Security Note: Output filenames are sanitized to prevent writing outside the target output_path directory (e.g., paths like ../other_dir/file.txt or /absolute/path/file.txt are disallowed).

6. In-Memory Transformation (transform method)

If you only need the transformed data in memory (e.g., for further processing in Python) without writing files, use the transform method. It accepts the same sdif parameter types as the export method.

# Get the transformed data as a dictionary {filename: data_object}
transformed_data = transformer.transform(sdif="input.sdif")

# Access the data
df_invoices = transformed_data.get("processed_invoices.csv")
if df_invoices is not None:
print(f"Processed {len(df_invoices)} invoices in memory.")

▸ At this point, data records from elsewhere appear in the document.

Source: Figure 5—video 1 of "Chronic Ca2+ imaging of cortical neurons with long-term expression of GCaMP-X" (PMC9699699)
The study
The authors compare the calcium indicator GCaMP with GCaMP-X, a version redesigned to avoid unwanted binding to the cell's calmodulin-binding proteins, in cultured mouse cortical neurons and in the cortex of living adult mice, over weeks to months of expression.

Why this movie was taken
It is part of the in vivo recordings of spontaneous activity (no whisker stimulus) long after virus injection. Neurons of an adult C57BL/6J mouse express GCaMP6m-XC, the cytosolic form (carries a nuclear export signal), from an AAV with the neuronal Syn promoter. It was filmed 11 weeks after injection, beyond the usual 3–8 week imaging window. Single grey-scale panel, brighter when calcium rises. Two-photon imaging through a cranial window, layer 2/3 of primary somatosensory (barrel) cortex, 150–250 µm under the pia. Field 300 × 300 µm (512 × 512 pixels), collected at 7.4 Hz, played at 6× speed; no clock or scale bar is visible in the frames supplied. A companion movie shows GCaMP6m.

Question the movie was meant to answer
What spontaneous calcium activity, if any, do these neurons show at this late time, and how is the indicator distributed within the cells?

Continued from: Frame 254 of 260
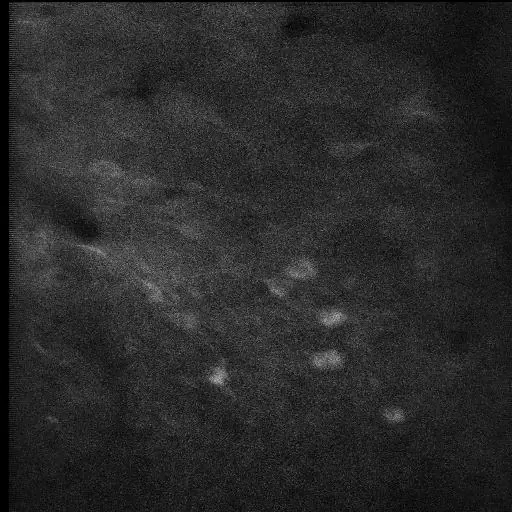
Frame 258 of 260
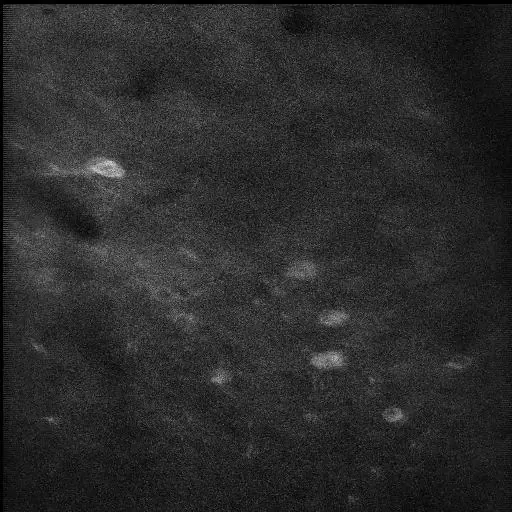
A neuron beside the vessel, on the side away from the cluster, fires a burst as the brain settles back toward its earlier position. It has been visible here as a dim, steady ring throughout the recording without a transient, so this is its first clear event and not a cell drifting into the plane. Blurred by motion for about 0.4 s, its soma then, within one sample (about 0.14 s), becomes bright together with a long process, probably a dendrite loaded by back-propagating spikes. Neurites and cell outlines elsewhere sharpen in that same sample and soften again in the next, yet this soma brightens further, which favours real calcium entry.

The small neuron near the oval cell remains bright, its brief dimming coinciding with the blur, so its calcium load persists. The weak rise of the repeat-firing neuron and its neighbour is ending. The oval cell, steady until now, brightens by about half and starts to fall back; this may be a brief response, but tissue motion at the same moment leaves it uncertain.

Even as it brightens, the active soma keeps a darker nucleus inside a bright ring. The upper cluster cell's ring also reappears briefly, confirming that its loss was motion blur. Both fit continued nuclear exclusion at 11 weeks.

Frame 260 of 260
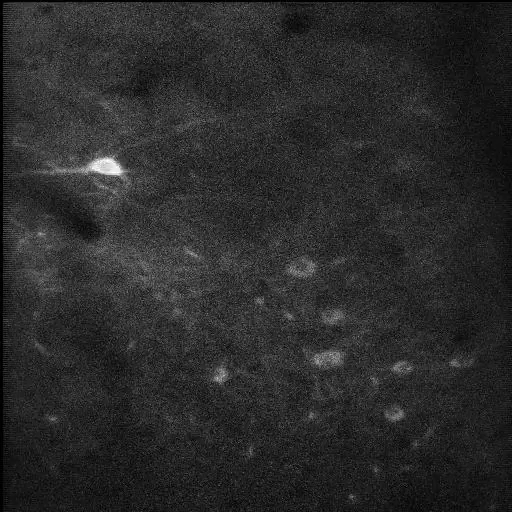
The neuron beside the vessel is probably still firing as the recording ends, with calcium building through its soma and proximal dendrites. Its soma gains about two-thirds again over two samples (about 0.27 s), reaching roughly six times its resting signal, its long process fills with it, and fine dendrites curve out beneath it. Outlines sharpen generally as motion subsides, but the upper cluster cell gains little brightness and the oval cell is falling back, so so large a local rise favours spike-driven entry. Its decay falls after the movie ends.

The small neuron near the oval cell persists and sharpens, so its calcium has not yet cleared and its recovery also lies beyond the recording. A small ring-shaped cell appears beyond the oval cell, perhaps another late riser or an outline regained.

The active soma's interior is only slightly dimmer than its rim, weaker evidence for exclusion than the clear rings elsewhere. Overall, at 11 weeks these neurons show repeatable, mostly reversible transients, some single and many in small overlapping groups, and largely cytosolic sensor.

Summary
Layer 2/3 neurons fire in brief bursts. Spikes open calcium channels, GCaMP6m-XC brightens as calcium rises, and pumps and exchangers then restore rest. Over about 35 s (7.4 Hz, assuming every acquired frame is kept), most visible neurons did this more than once. The neuron left of the central cluster had strong transients from about 0.8, 8.6, 18.7 and 26 s, with weak ones between. The edge neuron rose six times, at first every 4–5 s, and the neuron between vessel and cluster five times. The compact cell was clearing calcium at the start and burst again near 15 and 28 s. The triangular, spindle, lower cluster and neighbouring cells also rose fast and fell slowly, while the upper cluster cell between them kept the same ring, so these are transients rather than refocusing. A spindle-shaped neuron beyond the vessel fired near 29 s, followed by a near-quiet spell around 32–33 s, and a previously steady neuron was still rising at the end. Onsets took about 0.1–0.8 s; most decays had time constants of roughly 0.7–1.6 s.

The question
The movie answers it largely. Spontaneous activity at 11 weeks is clear: individual neurons show reversible transients, most repeatedly, and small groups fire together without the whole field joining in. Frames 7–68 show a rise, recovery and second rise in one cell; frames 101–115, 140, 194–205 and 212 show groups. The sensor appears mainly cytosolic: cluster, triangular, spindle and repeat-firing cells keep dark nuclei (frames 1, 68, 101, 189), even near peak calcium. The oval cell, compact cell and last neuron look fuller and remain ambiguous without a nuclear marker. The companion GCaMP6m movie has several filled somata, the brightest of which barely change, though other cells there do rise; two single fields, differing in expression time and brightness, cannot prove an advantage.

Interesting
1. Thin processes dimmed before their somata (frames 17, 101, 171–189, 205). In the repeat-firing neuron the dendrite lost half its signal in about 0.3–0.9 s, the soma in about 1.6–2.3 s. More membrane per volume speeds calcium decay in thin structures (PMC2034355). I am fairly sure of the order, less of the cause, because weaker dendritic signals drop into noise sooner. Line scans of soma and dendrite together would test it.

2. The same cells recurred together. The repeat-firing neuron, its neighbour and the edge neuron rose together repeatedly (frames 7, 101, 140, 171), often with the small neuron below; the compact cell and the neuron below the neighbour rose together in both compact-cell bursts (frames 115, 212). Their rises coincided more than in time-shifted comparisons. This suggests small ensembles with shared input; confidence is moderate in so short a recording.

3. Activity tended to rise around small sideways shifts of the tissue, but only weakly, and the group event near frame 140 began before its shift. Arousal or movement may both recruit neurons and displace the brain. Confidence is low; tracking whisking, pupil and locomotion would test it.

4. The upper cluster and oval cells stayed steady until a brief rise in the oval cell during late motion. They could be silent neurons with high expression or cells with raised resting calcium. A reference fluorophore, electrophysiology and later staining would help.

# If you need to export this data later, you can use the _export_data method
# transformer._export_data(data=transformed_data, output_path="output/dir")

7. Advanced Configuration

You can customize the CodeTransformer during initialization:

  • function_name (str, default "transform"): The name of the function to call when function is provided as a code string or file path. Ignored if function is a callable or uses the @transformation decorator (which sets the name automatically).
  • extra_context (Dict[str, Any], default {}): A dictionary of arbitrary Python objects that will be passed as the context argument to your transformation function (if it accepts two arguments). Useful for passing parameters, configurations, or shared objects.
  • db_schema_prefix (str, default "db"): The prefix used for default schema names (db1, db2, ...) when a list of SDIF paths is provided as input. Ignored if input is a single path, a dictionary, or an SDIFDatabase instance.
  • code_executor (CodeExecutor, optional): In production, you can plug a different execution backend (e.g., a sandboxed environment with E2B). Defaults to LocalCodeExecutor, which runs the code in the current Python process.

Example with Context and Custom Prefix:

# Transformation function accepting context
def process_with_context(conn, context):
discount = context.get('discount_rate', 0.0)
df = pd.read_sql_query(f"SELECT * FROM {context['schema']}.data", conn)
df['discounted_price'] = df['price'] * (1 - discount)
return {"discounted_data.csv": df}

# Instantiate with context and custom prefix for list input
transformer = CodeTransformer(
function=process_with_context,
extra_context={"discount_rate": 0.15, "schema": "src1"}, # Pass context
db_schema_prefix="src" # Input list schemas will be src1, src2...
)

# Run with a list of SDIFs
transformer.export(
sdif=["data1.sdif", "data2.sdif"],
output_path="output/context_example"
)
# SQL inside function will use 'src1.data' because of context['schema']

8. Error Handling

  • Errors during the execution of the transformation code (e.g., SQL errors, Python exceptions within your function) are caught and re-raised as an ExportError.
  • Errors during file I/O (writing outputs) are also raised as ExportError.
  • Configuration errors (e.g., invalid input types, non-existent input files) typically raise standard Python exceptions like TypeError, ValueError, or FileNotFoundError.
  • Syntax errors in code strings/files might raise ValueError during initialization or ExportError during execution.

Always wrap calls to transform or export in a try...except block to handle potential failures gracefully.